* Required work
How many lines in the data below have the string "Supplementary"? Reply with the number alone.

══ Data supplied ══

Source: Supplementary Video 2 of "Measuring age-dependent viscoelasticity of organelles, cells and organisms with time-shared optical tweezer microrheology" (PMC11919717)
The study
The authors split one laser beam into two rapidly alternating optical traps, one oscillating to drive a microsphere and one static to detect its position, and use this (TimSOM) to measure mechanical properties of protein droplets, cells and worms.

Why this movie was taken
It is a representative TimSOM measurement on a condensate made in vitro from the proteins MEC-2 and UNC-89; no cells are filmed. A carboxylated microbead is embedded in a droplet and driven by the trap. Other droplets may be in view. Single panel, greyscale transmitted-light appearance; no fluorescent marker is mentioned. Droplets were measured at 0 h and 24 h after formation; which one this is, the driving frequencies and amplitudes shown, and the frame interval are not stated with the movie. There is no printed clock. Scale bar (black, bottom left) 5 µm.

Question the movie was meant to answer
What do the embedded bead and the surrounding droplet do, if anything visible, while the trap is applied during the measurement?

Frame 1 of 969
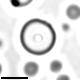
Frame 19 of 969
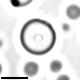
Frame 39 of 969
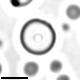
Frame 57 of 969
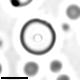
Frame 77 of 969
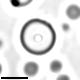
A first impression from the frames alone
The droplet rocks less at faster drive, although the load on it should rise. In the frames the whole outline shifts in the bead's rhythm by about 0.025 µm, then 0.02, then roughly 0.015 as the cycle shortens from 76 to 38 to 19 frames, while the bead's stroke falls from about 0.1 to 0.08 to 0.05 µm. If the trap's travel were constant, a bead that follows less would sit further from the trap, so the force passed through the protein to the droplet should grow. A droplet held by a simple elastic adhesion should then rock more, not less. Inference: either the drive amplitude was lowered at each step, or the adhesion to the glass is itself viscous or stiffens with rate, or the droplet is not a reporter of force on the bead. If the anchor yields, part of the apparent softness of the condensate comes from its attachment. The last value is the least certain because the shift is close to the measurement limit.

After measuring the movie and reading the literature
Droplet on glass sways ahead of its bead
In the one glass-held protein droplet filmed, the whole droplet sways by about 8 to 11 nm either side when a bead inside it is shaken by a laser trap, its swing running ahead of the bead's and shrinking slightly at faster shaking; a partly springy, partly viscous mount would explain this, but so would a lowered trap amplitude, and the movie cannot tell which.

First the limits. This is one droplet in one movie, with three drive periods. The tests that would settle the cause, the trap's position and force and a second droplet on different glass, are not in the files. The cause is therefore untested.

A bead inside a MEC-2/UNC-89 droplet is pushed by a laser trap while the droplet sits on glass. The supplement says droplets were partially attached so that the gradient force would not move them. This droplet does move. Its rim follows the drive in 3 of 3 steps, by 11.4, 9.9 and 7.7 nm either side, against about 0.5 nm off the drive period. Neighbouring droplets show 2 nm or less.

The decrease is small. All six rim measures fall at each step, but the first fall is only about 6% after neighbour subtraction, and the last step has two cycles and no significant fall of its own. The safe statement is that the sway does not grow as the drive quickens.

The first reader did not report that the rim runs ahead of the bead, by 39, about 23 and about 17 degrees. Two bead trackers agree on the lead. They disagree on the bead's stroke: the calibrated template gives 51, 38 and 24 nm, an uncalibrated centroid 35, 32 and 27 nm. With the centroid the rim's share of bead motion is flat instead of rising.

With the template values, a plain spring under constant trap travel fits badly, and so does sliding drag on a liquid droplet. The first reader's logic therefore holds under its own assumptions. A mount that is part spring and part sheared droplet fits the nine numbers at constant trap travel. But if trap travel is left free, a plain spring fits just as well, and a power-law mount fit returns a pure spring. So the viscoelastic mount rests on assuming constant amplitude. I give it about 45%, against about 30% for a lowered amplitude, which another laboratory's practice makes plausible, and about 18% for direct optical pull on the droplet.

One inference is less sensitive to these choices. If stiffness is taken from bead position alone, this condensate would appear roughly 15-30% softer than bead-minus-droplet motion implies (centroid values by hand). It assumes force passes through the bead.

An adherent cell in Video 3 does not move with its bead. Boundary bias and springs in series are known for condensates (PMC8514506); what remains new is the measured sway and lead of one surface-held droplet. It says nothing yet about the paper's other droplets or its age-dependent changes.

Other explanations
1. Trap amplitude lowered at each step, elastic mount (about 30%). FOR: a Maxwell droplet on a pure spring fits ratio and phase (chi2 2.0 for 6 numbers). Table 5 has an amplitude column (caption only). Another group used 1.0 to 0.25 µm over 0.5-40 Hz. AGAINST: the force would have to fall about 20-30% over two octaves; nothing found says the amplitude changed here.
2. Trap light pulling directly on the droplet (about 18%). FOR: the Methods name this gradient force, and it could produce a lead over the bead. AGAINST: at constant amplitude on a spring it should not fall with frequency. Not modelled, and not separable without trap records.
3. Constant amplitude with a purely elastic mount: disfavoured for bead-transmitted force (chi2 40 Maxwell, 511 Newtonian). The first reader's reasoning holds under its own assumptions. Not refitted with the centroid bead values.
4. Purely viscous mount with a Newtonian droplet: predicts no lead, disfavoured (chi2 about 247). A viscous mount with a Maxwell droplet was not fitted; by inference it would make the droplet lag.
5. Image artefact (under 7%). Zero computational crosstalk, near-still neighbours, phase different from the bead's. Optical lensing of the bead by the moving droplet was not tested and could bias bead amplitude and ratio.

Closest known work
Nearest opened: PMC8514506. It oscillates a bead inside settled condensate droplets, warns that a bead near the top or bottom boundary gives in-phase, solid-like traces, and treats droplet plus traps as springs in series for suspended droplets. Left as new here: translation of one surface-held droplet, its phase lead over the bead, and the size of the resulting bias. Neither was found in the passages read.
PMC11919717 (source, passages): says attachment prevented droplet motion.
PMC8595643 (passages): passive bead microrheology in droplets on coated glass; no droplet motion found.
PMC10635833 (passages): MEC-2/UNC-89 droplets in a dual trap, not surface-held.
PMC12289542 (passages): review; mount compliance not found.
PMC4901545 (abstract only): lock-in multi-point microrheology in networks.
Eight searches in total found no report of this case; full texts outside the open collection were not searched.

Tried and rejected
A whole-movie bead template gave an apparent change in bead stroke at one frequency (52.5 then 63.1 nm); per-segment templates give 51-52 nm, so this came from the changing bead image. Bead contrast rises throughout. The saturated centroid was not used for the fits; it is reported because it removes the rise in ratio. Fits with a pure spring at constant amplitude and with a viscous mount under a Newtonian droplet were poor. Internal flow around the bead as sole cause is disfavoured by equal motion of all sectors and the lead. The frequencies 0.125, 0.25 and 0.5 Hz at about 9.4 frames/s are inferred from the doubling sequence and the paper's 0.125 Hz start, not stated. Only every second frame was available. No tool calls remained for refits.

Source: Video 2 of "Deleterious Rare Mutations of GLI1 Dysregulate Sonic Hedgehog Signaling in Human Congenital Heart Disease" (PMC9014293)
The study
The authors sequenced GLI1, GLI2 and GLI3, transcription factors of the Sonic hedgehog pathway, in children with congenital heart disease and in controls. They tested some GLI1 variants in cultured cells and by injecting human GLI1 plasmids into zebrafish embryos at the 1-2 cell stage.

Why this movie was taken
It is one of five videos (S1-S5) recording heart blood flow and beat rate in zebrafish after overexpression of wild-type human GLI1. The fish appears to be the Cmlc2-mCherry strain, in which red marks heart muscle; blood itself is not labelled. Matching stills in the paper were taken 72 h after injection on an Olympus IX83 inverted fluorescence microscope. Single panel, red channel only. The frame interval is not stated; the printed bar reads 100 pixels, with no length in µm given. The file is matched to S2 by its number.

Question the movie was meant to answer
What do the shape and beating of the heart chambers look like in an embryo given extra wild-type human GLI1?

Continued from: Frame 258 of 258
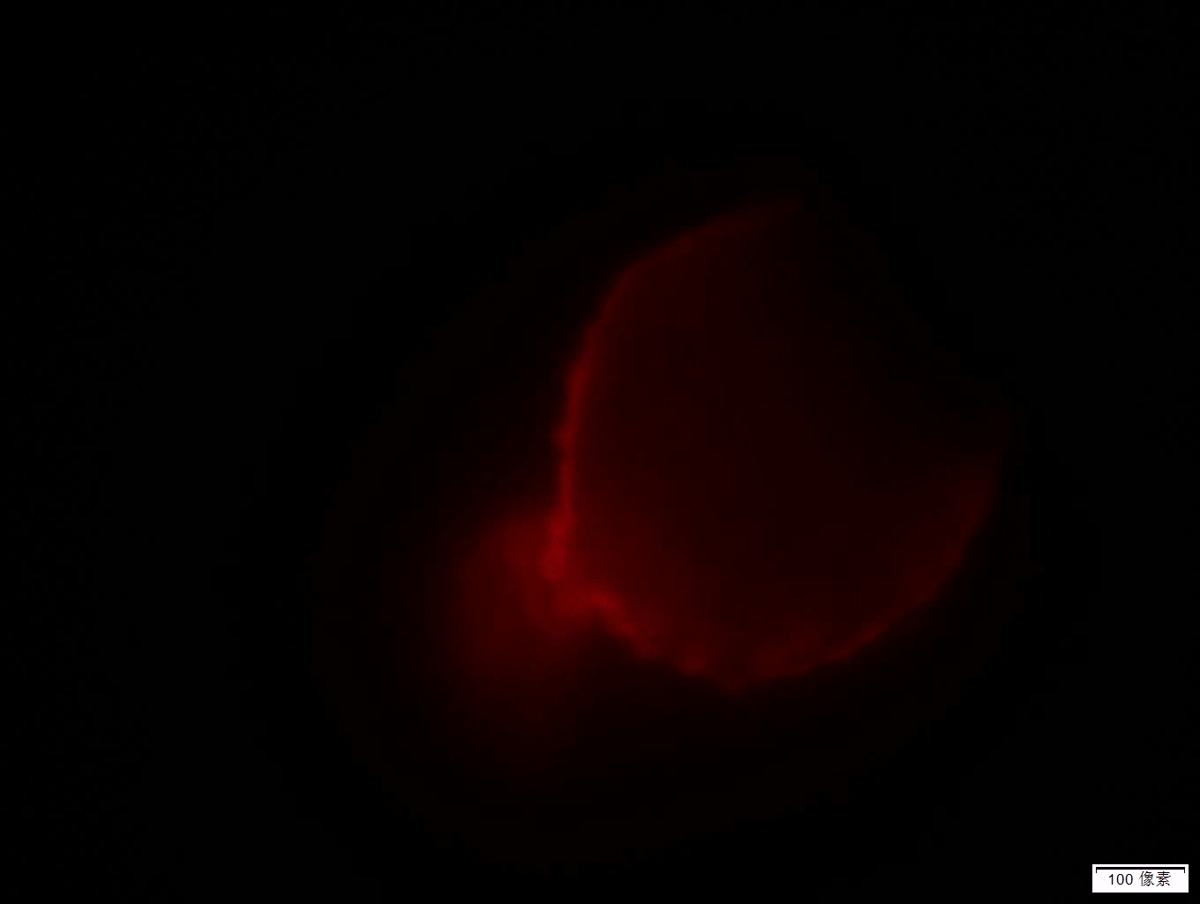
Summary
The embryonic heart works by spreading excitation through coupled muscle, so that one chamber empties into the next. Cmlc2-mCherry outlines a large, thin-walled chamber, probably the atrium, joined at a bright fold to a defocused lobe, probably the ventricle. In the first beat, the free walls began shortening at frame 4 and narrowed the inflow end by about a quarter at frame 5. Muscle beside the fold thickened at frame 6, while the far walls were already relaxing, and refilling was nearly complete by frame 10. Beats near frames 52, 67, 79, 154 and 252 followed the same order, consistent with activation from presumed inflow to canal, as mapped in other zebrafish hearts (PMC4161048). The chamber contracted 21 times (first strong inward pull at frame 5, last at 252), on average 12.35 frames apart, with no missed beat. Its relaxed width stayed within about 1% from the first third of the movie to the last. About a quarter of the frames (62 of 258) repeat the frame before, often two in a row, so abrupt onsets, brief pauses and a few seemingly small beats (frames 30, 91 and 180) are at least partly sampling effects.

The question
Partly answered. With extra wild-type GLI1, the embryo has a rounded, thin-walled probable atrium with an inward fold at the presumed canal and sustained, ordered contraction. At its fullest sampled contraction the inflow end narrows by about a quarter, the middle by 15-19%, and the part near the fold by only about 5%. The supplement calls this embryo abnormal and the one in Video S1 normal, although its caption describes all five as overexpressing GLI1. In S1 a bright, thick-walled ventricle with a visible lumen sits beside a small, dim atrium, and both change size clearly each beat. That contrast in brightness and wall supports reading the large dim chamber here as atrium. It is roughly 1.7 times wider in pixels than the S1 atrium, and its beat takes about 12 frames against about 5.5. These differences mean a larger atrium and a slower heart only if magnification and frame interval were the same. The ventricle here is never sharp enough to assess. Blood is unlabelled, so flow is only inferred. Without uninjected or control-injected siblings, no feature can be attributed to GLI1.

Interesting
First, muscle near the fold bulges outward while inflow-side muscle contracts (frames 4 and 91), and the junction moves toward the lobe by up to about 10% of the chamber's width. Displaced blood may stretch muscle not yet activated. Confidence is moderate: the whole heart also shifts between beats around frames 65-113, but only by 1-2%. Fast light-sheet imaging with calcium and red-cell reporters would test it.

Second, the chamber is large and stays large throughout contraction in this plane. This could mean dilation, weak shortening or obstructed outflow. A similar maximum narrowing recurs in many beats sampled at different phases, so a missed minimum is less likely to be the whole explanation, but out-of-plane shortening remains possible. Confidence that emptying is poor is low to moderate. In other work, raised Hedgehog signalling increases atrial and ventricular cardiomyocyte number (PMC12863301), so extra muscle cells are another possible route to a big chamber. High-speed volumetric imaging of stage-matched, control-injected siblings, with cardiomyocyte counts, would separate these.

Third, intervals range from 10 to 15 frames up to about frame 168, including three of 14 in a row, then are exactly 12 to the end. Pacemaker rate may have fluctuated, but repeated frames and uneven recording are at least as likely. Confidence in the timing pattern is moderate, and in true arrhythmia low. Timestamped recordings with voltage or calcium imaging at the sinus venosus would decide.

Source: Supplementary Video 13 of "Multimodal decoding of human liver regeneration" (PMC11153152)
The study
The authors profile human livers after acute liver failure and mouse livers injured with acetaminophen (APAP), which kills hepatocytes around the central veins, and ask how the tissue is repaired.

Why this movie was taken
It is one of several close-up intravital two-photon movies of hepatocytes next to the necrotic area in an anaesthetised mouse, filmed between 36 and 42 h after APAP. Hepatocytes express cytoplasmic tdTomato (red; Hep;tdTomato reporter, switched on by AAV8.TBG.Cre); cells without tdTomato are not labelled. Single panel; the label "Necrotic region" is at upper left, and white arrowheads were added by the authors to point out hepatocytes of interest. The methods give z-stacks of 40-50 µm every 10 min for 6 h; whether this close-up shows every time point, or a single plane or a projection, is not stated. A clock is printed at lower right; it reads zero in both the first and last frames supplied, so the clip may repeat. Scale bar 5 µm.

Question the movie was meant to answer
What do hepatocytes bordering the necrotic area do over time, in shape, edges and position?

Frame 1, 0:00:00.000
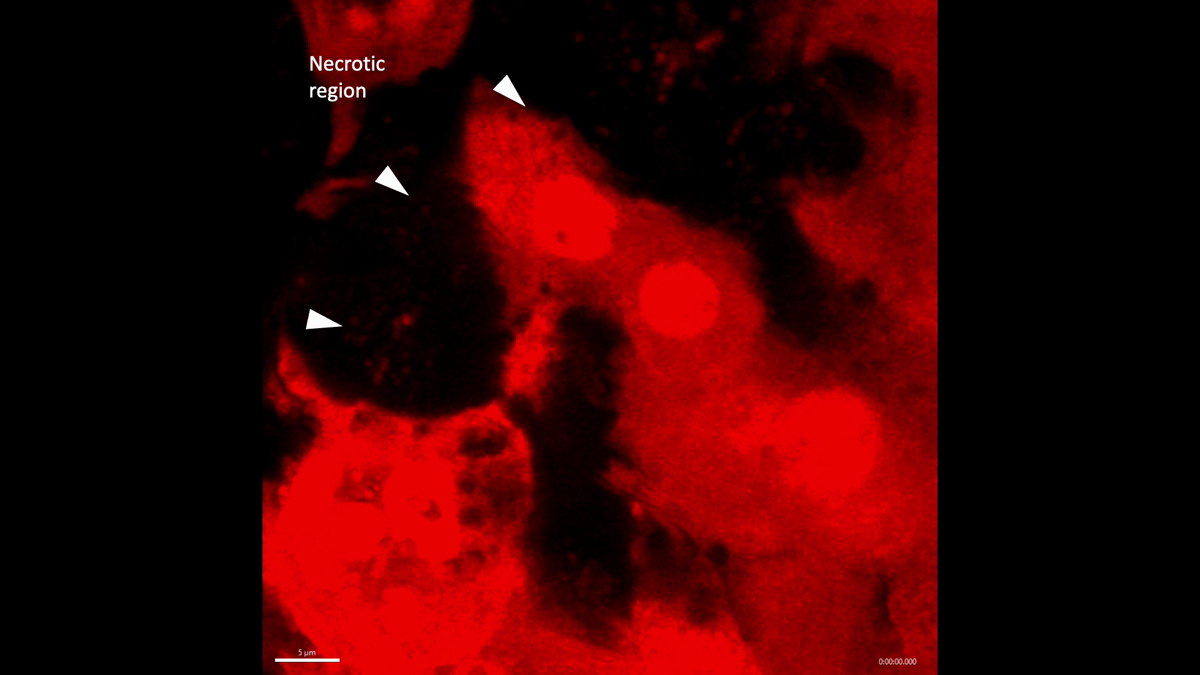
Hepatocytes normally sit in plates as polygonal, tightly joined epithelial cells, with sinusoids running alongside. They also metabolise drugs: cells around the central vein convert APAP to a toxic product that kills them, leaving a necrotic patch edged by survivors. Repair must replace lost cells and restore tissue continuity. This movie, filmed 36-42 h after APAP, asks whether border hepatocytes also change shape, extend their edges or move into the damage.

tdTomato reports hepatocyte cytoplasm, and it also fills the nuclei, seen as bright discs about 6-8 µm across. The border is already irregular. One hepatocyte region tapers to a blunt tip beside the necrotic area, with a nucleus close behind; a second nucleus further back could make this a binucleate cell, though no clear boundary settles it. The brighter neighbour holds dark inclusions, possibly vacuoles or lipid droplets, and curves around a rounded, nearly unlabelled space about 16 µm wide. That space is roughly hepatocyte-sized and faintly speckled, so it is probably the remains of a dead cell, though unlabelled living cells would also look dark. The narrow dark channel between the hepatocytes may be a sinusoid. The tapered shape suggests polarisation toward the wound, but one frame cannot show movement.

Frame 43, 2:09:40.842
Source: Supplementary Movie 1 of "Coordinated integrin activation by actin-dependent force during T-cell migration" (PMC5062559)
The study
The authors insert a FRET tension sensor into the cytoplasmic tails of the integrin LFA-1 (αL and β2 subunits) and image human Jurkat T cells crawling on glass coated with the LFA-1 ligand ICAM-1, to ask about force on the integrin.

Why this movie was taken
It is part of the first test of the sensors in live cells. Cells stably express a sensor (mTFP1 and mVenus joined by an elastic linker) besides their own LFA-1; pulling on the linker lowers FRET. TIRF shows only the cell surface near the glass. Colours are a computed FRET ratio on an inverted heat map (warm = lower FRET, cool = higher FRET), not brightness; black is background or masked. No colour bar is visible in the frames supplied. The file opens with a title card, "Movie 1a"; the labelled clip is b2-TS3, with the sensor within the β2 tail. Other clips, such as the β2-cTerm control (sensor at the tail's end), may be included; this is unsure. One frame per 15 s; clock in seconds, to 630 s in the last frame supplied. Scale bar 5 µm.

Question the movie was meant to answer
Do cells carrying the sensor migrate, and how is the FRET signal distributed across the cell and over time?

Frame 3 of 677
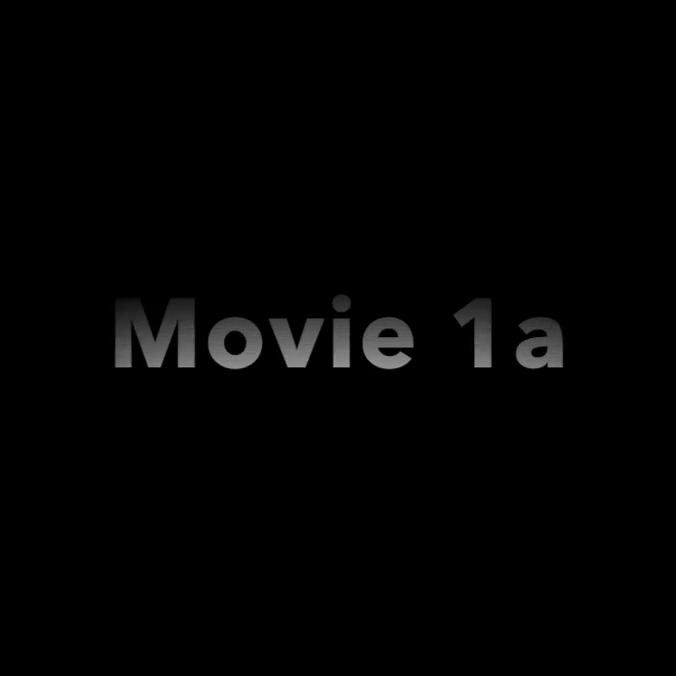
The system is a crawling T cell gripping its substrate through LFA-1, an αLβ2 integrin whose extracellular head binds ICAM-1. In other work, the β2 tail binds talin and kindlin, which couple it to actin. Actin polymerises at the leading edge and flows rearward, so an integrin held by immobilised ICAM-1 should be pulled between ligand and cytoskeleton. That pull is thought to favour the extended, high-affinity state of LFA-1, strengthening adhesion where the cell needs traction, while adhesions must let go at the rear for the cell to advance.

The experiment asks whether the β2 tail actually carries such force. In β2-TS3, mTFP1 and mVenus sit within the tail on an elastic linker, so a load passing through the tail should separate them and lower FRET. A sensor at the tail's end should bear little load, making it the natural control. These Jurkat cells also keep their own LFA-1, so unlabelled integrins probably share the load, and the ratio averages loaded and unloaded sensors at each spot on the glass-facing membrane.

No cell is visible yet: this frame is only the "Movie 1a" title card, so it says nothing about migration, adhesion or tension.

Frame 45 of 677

═══

* Finished task
3